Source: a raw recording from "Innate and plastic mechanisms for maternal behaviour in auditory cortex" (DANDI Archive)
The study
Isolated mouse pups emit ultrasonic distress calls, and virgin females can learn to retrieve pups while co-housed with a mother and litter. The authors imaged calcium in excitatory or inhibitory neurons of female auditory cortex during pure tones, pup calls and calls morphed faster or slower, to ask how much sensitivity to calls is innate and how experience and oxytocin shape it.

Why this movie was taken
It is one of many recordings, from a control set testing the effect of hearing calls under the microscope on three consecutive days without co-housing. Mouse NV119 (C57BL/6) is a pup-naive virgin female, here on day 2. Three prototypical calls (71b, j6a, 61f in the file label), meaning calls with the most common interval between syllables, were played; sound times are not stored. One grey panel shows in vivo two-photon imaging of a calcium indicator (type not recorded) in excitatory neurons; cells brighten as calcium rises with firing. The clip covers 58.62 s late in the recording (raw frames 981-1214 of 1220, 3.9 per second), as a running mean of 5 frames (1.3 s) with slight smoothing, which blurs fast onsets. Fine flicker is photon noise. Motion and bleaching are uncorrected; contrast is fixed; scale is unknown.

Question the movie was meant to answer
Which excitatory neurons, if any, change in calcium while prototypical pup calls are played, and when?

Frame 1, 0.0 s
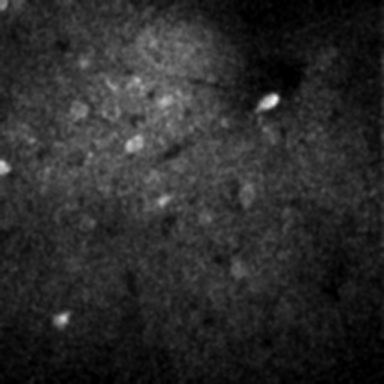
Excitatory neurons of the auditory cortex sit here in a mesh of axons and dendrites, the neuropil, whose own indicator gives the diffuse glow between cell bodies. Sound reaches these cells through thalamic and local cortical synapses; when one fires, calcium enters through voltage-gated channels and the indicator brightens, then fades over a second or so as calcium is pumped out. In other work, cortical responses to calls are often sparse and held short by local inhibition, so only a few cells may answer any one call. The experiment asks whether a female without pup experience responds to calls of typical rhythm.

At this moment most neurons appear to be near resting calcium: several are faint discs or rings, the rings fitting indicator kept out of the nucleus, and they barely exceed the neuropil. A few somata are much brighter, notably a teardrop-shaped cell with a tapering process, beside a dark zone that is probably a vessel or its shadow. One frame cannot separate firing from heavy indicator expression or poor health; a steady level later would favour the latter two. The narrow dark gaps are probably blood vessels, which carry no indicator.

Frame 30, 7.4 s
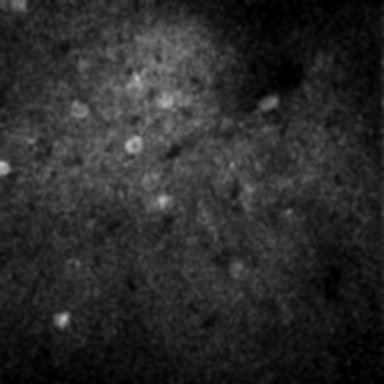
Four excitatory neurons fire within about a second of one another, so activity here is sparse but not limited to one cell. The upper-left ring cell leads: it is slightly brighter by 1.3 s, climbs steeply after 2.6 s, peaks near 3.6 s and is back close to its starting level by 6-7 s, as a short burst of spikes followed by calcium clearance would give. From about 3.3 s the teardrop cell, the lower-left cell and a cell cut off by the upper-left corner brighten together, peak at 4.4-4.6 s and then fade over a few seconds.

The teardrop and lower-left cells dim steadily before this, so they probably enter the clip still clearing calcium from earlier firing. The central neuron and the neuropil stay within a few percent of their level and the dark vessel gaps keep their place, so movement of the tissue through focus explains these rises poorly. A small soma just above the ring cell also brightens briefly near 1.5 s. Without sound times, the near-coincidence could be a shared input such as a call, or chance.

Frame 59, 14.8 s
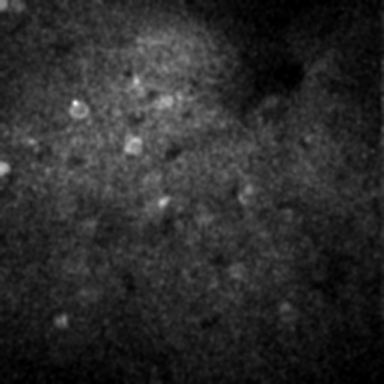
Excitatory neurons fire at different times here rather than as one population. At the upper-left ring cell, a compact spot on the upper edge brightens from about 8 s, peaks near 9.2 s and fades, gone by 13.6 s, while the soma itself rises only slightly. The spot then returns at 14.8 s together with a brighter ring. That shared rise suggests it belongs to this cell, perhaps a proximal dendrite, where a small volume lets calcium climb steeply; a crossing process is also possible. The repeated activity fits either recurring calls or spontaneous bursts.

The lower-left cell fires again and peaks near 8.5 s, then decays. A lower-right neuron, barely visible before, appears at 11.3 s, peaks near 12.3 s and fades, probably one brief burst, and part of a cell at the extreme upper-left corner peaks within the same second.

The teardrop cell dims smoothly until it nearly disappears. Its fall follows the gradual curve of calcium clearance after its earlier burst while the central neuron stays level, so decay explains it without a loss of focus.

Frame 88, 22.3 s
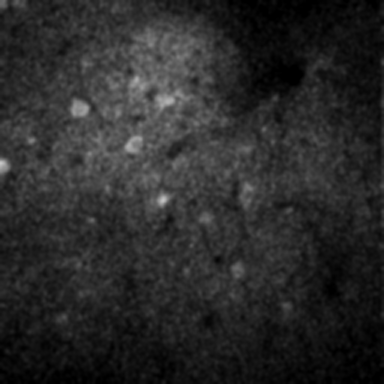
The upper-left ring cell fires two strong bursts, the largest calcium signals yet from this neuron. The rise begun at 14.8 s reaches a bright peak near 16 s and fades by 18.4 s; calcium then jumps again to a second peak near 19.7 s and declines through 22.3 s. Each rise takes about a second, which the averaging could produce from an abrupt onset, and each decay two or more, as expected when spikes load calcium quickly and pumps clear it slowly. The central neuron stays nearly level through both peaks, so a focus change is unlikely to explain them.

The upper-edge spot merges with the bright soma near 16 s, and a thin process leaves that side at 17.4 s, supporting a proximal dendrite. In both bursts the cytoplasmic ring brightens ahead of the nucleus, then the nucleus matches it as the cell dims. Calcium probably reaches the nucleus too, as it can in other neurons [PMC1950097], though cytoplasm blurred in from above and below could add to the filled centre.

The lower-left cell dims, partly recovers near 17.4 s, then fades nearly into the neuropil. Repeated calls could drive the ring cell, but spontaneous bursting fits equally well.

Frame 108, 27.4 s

▸ What is required:
Reprint exactly the lines above that start at the one with "The teardrop and" and end at the one with "Frame 59, 14.8 s", keeping both and adding none.

▸ Answer space:
The teardrop and lower-left cells dim steadily before this, so they probably enter the clip still clearing calcium from earlier firing. The central neuron and the neuropil stay within a few percent of their level and the dark vessel gaps keep their place, so movement of the tissue through focus explains these rises poorly. A small soma just above the ring cell also brightens briefly near 1.5 s. Without sound times, the near-coincidence could be a shared input such as a call, or chance.

Frame 59, 14.8 s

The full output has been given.